Collected data entries:

#####

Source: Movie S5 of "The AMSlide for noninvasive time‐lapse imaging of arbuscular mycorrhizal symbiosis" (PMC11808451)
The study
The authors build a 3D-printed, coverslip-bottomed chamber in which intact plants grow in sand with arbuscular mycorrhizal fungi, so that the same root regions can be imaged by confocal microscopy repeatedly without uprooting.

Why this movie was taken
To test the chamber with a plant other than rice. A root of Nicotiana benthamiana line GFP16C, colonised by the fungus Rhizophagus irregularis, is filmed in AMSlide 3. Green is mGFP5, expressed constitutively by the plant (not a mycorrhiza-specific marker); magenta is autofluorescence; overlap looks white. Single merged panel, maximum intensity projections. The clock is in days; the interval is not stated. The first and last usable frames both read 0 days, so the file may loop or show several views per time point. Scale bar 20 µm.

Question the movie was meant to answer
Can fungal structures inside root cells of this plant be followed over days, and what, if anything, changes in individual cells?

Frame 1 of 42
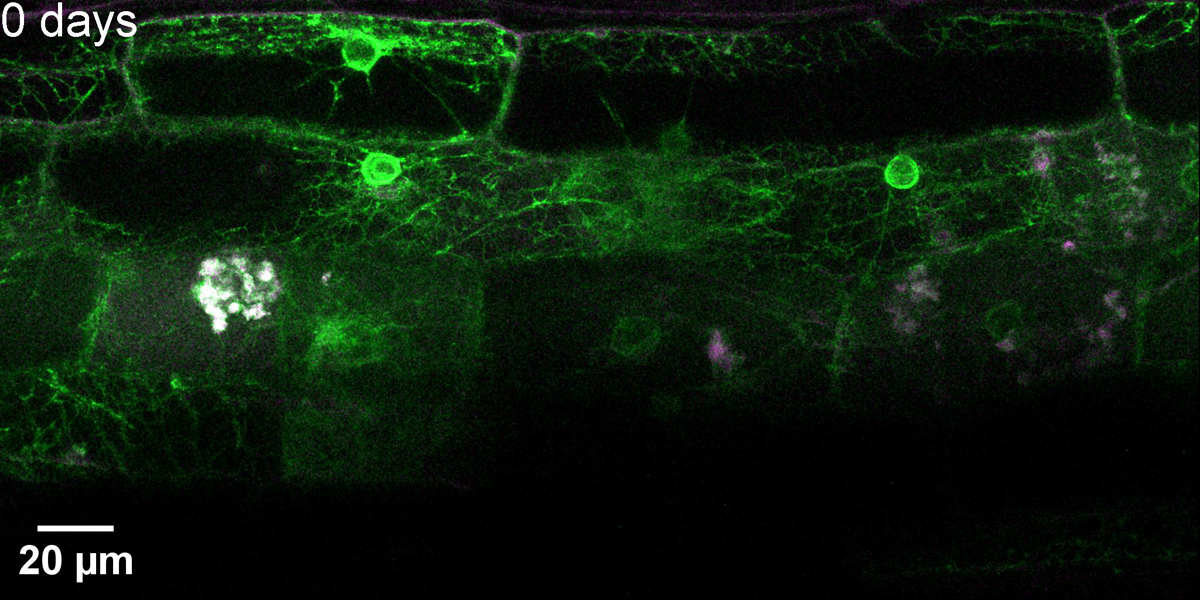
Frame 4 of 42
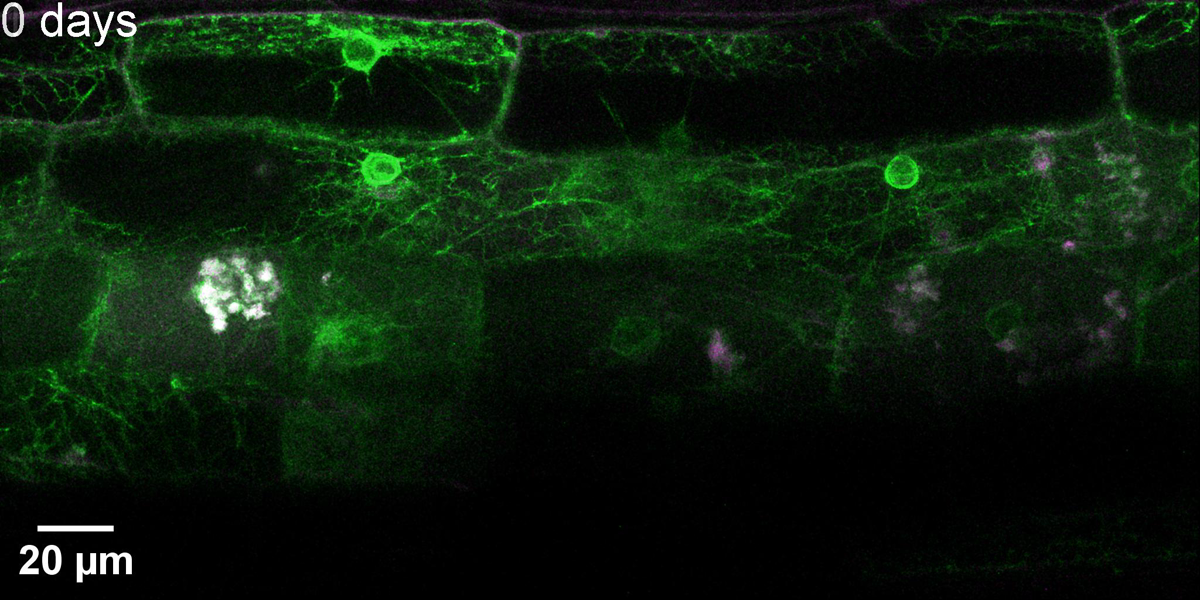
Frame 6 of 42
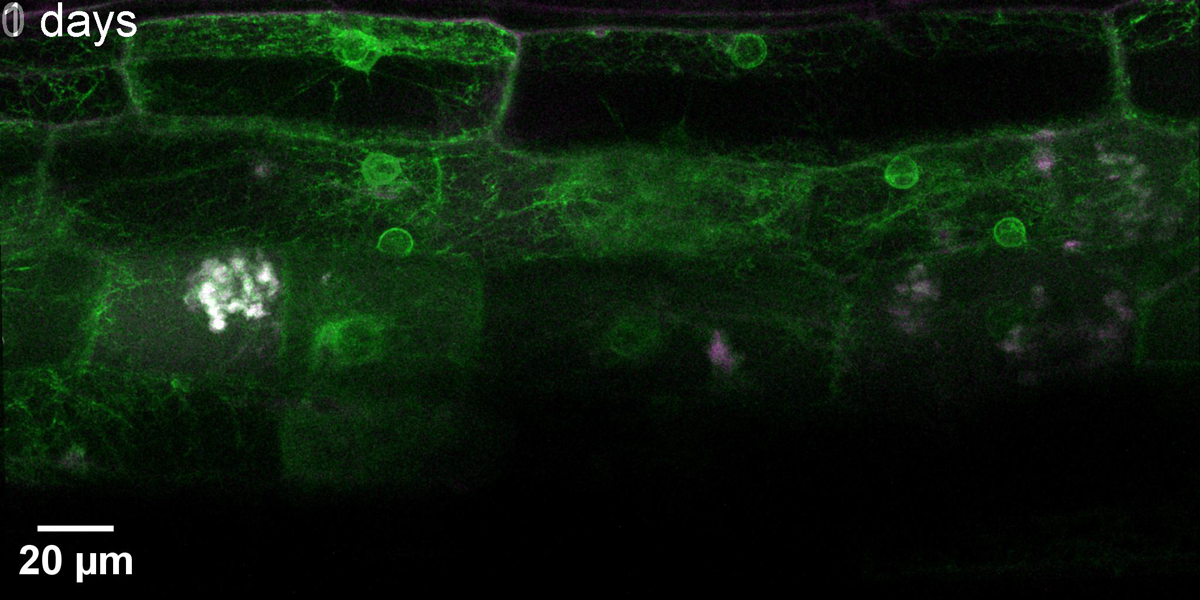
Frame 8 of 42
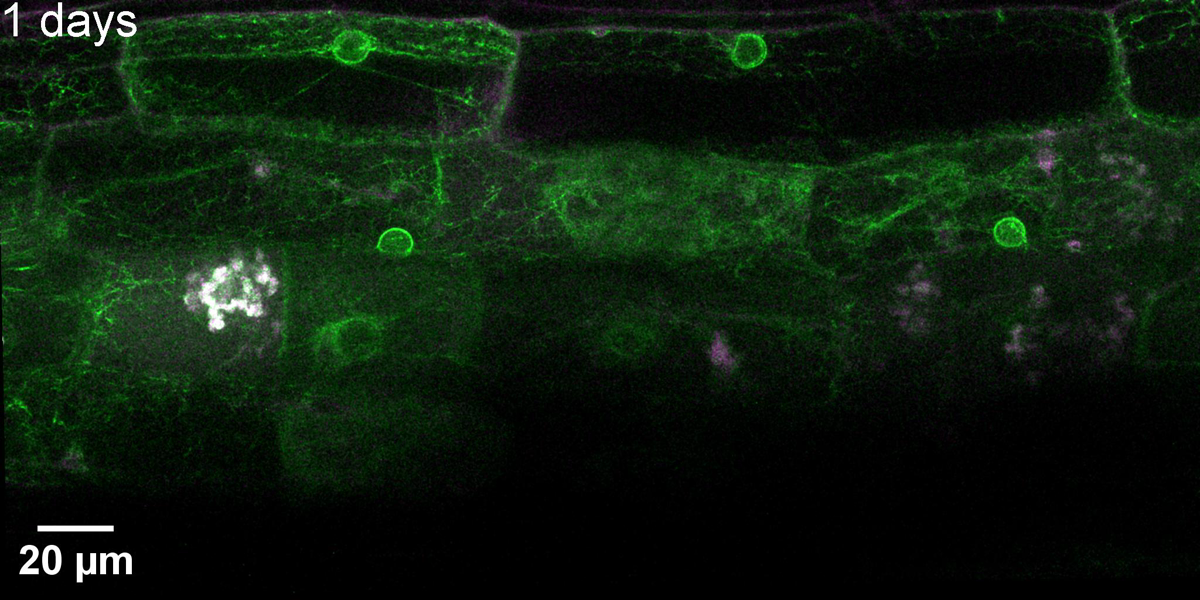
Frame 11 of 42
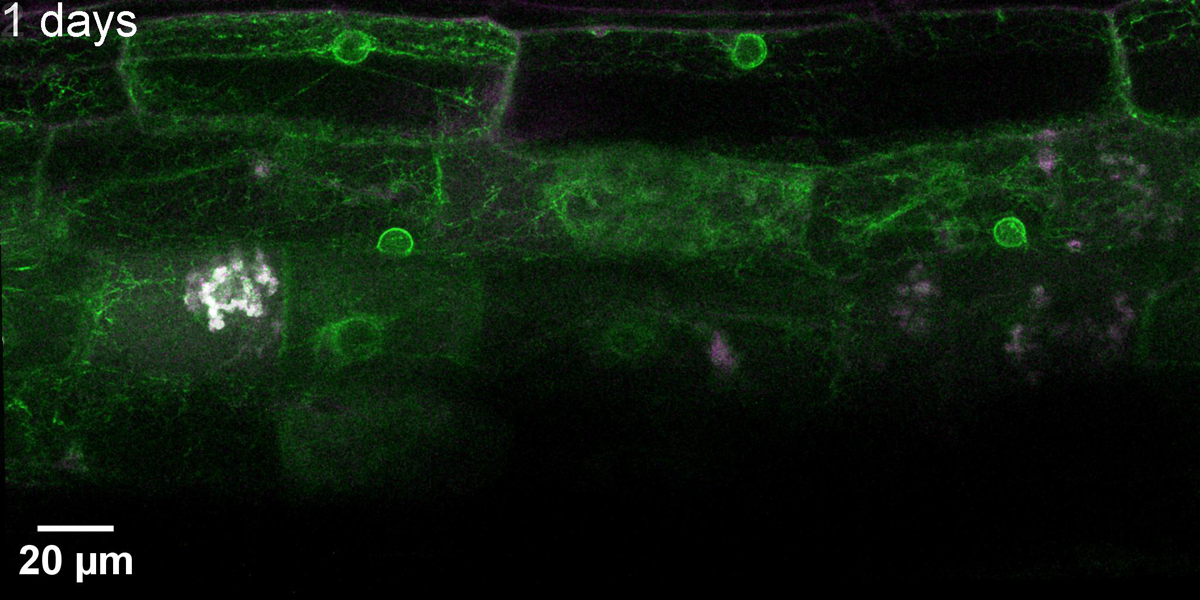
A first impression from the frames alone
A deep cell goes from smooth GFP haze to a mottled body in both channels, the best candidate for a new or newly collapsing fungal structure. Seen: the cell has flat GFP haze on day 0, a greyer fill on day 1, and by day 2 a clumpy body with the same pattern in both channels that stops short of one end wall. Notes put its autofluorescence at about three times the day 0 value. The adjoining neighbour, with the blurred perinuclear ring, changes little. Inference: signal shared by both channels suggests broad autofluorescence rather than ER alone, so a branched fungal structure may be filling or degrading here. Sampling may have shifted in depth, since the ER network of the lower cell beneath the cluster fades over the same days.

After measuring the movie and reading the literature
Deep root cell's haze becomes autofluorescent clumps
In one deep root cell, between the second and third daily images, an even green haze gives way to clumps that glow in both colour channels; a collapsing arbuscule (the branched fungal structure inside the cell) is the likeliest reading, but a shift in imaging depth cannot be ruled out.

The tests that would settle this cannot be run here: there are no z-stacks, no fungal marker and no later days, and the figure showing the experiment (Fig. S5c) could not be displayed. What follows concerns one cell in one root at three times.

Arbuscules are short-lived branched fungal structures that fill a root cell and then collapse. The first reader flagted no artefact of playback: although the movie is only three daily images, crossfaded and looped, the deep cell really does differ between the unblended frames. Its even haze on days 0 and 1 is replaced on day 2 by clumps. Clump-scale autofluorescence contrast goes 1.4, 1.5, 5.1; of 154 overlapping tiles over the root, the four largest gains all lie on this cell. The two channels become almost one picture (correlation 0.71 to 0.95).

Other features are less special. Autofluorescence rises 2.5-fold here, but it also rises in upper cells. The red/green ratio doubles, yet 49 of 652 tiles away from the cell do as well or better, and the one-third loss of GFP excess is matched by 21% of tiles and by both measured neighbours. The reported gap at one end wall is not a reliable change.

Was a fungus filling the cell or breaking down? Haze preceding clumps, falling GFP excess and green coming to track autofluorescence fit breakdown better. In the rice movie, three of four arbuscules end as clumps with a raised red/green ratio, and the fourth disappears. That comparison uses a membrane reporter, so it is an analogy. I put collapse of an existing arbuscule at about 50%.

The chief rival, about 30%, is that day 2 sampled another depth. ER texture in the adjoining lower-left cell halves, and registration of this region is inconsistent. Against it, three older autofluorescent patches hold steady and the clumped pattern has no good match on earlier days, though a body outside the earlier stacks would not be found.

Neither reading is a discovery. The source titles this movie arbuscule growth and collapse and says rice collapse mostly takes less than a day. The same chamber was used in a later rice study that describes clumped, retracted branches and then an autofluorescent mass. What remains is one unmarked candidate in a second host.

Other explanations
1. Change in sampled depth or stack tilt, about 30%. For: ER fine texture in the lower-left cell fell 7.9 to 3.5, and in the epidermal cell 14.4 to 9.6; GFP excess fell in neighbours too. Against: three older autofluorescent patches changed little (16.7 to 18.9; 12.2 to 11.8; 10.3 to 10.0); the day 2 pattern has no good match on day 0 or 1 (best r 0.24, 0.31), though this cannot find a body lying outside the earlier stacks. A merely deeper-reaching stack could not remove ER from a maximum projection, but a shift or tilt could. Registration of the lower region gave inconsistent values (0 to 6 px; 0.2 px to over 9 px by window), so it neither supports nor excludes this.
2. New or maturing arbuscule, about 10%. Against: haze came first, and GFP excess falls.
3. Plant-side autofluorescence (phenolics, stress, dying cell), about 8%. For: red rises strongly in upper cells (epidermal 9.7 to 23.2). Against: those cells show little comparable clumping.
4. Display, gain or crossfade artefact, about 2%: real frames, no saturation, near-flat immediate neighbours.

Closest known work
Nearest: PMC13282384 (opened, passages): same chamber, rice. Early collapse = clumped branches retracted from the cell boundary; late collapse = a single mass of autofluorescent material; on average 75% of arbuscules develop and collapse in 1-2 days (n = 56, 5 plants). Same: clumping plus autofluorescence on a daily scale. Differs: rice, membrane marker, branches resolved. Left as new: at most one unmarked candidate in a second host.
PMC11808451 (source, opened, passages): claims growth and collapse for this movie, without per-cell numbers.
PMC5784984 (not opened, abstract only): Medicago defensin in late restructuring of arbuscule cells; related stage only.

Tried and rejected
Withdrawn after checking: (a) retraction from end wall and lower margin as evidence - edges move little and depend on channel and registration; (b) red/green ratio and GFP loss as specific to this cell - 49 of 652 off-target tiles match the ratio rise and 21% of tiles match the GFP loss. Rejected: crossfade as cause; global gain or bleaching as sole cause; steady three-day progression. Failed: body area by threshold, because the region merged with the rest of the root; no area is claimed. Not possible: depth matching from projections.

#####

**Your instructions**
Transcribe, word for word, the data above from its first line through the line with "Why this movie was taken", and include nothing else.

**Solution to this problem**
Source: Movie S5 of "The AMSlide for noninvasive time‐lapse imaging of arbuscular mycorrhizal symbiosis" (PMC11808451)
The study
The authors build a 3D-printed, coverslip-bottomed chamber in which intact plants grow in sand with arbuscular mycorrhizal fungi, so that the same root regions can be imaged by confocal microscopy repeatedly without uprooting.

Why this movie was taken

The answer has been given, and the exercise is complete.